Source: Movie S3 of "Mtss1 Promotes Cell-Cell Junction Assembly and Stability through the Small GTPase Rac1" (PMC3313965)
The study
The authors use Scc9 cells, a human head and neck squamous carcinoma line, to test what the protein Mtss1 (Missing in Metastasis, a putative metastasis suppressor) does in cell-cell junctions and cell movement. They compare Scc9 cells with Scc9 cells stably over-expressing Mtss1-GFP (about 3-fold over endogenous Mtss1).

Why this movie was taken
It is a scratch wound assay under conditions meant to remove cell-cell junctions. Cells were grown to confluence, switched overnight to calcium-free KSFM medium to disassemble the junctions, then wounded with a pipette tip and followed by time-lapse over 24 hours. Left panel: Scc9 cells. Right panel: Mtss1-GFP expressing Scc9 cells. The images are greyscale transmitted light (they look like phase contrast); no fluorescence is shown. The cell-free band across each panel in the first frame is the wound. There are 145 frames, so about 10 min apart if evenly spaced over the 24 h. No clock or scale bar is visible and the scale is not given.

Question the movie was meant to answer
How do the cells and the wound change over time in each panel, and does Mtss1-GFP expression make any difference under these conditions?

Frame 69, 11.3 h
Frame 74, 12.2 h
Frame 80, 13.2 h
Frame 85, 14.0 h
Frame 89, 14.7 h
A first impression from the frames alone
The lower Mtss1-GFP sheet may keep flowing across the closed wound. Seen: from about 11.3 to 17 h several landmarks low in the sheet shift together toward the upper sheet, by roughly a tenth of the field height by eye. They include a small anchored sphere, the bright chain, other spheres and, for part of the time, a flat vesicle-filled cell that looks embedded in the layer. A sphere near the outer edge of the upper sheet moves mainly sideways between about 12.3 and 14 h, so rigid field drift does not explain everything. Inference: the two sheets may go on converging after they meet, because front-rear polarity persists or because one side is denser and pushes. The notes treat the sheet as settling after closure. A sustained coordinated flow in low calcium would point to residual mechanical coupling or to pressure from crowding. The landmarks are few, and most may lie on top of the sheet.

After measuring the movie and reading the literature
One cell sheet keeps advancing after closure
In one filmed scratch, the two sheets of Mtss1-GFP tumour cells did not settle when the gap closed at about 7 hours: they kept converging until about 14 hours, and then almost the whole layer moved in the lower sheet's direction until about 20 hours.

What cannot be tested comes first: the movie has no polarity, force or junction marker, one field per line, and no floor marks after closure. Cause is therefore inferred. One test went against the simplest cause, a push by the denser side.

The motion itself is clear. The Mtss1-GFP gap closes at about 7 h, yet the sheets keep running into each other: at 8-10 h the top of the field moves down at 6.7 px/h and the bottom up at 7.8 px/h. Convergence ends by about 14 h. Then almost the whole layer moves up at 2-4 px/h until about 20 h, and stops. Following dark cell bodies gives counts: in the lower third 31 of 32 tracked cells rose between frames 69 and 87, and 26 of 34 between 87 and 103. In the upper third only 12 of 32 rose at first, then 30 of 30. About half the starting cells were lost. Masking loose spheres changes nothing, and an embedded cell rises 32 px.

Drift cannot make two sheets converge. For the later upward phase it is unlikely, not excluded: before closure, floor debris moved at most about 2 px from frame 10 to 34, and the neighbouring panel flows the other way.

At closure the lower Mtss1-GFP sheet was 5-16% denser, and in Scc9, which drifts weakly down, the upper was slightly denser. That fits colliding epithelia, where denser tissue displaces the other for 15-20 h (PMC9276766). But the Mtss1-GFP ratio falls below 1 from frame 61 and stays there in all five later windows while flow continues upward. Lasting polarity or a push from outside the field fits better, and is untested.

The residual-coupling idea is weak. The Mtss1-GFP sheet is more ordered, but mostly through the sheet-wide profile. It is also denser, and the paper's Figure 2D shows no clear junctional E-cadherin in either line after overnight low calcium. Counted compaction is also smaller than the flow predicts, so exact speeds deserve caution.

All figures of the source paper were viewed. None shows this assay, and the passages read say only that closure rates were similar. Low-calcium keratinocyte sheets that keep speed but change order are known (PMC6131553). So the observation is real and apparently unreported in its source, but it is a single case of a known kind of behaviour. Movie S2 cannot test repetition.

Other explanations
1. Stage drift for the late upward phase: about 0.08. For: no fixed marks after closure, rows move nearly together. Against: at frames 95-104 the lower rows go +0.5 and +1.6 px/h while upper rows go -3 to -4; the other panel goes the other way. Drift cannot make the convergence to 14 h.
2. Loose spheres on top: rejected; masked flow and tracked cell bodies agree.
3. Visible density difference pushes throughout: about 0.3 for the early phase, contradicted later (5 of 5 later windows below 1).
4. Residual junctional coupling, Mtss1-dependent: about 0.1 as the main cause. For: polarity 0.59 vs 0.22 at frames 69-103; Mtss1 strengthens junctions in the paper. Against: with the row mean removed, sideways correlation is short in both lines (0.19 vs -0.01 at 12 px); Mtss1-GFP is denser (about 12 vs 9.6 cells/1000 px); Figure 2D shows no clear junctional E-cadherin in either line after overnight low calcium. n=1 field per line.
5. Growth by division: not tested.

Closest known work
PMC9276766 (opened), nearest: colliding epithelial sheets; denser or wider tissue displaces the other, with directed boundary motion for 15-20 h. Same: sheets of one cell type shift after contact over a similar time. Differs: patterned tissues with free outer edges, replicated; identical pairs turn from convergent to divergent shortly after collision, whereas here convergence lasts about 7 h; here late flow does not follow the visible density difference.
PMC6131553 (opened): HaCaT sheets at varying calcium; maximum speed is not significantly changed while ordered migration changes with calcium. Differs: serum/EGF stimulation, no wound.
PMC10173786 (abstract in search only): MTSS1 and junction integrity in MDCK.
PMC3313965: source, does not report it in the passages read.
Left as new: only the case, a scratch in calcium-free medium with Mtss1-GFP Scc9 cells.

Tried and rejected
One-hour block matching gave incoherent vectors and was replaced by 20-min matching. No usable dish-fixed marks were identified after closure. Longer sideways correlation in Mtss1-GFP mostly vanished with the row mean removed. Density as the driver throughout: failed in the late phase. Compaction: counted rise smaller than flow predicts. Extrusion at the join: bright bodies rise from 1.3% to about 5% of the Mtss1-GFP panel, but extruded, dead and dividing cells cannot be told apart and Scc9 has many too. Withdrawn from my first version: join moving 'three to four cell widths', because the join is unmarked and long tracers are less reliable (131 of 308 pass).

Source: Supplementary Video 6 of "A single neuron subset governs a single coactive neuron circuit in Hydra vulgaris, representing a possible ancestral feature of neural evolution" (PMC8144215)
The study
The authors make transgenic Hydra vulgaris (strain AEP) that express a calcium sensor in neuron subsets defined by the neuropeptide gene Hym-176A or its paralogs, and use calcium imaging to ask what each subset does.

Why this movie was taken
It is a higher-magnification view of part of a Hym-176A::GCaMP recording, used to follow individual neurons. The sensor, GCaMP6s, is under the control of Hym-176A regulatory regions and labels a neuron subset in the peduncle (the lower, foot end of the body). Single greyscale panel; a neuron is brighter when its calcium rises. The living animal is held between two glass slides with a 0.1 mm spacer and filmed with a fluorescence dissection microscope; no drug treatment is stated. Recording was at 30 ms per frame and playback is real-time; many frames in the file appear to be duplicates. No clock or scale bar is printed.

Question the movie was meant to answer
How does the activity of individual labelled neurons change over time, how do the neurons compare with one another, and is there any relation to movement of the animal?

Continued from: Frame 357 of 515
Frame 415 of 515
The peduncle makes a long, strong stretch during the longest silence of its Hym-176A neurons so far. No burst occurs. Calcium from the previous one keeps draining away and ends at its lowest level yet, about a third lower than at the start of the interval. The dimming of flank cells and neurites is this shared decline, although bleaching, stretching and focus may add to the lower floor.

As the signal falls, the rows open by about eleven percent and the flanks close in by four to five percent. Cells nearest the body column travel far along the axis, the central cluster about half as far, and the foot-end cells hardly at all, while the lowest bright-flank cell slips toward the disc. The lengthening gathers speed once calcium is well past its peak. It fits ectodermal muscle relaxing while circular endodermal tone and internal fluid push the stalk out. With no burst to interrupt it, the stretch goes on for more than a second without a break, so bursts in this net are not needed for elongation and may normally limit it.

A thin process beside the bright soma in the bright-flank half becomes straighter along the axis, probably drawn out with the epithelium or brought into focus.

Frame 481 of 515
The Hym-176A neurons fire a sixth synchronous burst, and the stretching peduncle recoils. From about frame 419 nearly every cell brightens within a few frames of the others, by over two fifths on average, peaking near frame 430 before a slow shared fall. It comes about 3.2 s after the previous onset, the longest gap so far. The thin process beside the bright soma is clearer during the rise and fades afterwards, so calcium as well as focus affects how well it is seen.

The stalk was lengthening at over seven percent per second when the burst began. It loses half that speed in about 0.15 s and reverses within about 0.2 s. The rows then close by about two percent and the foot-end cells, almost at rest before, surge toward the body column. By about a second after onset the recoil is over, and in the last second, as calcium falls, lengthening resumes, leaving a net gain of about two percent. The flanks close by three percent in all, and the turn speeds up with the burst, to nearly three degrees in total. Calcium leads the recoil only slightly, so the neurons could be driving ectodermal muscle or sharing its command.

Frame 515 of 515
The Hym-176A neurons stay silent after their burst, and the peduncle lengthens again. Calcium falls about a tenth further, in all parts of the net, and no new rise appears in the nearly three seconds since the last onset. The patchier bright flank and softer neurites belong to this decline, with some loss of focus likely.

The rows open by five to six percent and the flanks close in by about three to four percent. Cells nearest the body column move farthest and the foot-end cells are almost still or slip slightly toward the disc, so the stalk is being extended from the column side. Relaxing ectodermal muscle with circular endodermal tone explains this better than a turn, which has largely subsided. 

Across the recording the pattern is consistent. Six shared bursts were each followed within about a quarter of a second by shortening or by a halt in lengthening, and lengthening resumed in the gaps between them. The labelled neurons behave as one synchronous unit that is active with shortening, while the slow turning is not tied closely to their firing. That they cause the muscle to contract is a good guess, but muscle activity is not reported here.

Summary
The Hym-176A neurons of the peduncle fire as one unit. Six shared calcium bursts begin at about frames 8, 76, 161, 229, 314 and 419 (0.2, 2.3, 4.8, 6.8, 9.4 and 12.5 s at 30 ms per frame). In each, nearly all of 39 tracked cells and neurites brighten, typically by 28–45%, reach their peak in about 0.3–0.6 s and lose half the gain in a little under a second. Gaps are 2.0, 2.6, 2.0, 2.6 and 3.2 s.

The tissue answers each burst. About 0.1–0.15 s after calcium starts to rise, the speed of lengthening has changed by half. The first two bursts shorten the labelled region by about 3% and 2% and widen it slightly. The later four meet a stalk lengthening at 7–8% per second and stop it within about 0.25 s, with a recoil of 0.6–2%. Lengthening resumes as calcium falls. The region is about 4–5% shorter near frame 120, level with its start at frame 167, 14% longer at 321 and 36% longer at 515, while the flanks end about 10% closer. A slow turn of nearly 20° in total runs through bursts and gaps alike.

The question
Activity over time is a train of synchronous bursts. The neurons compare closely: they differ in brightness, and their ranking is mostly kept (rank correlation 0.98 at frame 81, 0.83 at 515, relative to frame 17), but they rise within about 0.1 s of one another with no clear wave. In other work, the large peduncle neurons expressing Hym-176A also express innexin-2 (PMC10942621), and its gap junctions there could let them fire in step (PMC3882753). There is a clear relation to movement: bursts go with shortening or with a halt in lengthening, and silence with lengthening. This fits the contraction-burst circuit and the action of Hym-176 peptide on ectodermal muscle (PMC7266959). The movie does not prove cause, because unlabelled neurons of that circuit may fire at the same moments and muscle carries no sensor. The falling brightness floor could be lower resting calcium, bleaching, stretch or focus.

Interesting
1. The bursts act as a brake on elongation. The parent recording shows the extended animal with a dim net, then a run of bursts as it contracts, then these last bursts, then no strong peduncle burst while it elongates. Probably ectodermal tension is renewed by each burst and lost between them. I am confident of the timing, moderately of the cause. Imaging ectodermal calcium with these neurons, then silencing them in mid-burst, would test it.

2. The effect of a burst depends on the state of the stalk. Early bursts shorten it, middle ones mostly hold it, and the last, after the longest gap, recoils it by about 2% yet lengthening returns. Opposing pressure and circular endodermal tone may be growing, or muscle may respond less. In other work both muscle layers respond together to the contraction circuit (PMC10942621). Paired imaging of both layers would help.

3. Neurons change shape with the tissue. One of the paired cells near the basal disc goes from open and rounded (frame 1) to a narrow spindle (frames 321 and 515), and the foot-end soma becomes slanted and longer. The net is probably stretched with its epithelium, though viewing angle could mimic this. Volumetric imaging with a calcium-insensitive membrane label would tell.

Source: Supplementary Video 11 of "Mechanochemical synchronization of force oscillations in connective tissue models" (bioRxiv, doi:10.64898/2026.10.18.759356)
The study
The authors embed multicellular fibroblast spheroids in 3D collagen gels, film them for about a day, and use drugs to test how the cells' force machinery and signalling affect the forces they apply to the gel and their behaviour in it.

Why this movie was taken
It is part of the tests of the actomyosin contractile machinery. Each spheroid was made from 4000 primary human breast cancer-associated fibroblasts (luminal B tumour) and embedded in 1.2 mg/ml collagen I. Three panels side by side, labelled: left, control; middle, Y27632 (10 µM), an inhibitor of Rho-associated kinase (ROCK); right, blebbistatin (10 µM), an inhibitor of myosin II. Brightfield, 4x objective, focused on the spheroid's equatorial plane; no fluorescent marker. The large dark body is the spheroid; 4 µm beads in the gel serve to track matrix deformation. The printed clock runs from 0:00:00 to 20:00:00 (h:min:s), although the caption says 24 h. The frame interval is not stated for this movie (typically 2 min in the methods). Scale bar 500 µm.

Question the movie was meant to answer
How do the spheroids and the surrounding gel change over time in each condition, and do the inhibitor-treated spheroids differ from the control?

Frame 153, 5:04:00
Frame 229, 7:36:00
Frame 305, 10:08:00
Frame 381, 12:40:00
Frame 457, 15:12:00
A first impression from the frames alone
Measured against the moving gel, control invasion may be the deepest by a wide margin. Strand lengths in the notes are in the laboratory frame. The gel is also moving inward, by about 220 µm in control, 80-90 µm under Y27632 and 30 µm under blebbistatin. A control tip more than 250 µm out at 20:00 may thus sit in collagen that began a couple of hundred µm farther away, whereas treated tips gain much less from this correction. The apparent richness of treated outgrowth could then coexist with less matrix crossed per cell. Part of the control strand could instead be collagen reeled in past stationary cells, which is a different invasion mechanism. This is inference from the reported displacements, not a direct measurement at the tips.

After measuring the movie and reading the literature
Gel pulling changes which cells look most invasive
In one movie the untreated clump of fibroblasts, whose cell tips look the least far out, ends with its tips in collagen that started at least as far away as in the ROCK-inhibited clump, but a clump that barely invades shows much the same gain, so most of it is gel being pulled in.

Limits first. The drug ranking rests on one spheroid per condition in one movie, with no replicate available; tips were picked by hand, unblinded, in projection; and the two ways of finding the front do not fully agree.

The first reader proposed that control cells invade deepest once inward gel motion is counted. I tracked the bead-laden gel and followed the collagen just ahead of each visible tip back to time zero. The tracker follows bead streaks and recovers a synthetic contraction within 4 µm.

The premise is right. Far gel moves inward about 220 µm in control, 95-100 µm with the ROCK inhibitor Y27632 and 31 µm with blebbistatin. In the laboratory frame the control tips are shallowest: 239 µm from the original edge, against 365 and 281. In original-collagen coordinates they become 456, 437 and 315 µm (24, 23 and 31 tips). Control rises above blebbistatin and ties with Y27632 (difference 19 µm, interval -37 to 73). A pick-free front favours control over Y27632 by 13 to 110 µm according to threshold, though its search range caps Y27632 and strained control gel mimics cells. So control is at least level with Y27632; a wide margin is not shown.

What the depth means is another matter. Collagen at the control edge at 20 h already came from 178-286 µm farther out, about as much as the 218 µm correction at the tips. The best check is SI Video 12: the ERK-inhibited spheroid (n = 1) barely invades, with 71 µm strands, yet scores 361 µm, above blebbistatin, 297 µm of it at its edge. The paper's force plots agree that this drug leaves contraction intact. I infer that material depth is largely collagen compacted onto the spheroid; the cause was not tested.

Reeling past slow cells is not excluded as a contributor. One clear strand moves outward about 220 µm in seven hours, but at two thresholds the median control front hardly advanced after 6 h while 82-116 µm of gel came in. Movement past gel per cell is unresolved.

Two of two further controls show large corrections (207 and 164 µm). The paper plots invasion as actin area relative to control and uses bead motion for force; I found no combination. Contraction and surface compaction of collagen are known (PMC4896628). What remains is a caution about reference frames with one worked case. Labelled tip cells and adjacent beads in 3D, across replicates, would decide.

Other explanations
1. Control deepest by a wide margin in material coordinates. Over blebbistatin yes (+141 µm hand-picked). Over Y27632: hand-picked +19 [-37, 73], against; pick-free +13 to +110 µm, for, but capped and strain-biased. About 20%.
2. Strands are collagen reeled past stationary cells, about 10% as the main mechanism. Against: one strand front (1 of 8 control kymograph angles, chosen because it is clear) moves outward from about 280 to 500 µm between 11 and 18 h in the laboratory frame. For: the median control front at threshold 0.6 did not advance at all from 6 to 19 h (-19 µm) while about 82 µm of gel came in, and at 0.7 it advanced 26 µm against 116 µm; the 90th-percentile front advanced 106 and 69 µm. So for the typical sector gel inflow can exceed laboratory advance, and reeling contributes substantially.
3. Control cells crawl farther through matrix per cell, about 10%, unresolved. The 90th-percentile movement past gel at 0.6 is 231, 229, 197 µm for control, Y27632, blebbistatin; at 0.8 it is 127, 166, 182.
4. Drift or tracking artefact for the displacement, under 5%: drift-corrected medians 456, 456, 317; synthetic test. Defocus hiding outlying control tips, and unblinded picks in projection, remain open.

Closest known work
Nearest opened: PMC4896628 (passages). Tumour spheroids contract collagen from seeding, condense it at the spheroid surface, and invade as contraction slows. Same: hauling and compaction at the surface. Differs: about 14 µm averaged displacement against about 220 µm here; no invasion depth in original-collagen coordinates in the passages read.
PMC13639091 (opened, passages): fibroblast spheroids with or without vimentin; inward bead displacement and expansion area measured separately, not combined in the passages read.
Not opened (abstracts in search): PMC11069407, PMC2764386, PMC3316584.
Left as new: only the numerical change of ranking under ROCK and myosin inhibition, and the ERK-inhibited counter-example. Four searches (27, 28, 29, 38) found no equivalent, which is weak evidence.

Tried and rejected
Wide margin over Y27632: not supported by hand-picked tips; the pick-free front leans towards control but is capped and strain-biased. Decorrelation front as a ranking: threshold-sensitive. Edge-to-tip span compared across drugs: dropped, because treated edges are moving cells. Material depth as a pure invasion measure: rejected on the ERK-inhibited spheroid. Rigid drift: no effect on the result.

Exercise prompt:
Return all lines from the entries that contain the string "Hydra".

Your solution:
Source: Supplementary Video 6 of "A single neuron subset governs a single coactive neuron circuit in Hydra vulgaris, representing a possible ancestral feature of neural evolution" (PMC8144215)
The authors make transgenic Hydra vulgaris (strain AEP) that express a calcium sensor in neuron subsets defined by the neuropeptide gene Hym-176A or its paralogs, and use calcium imaging to ask what each subset does.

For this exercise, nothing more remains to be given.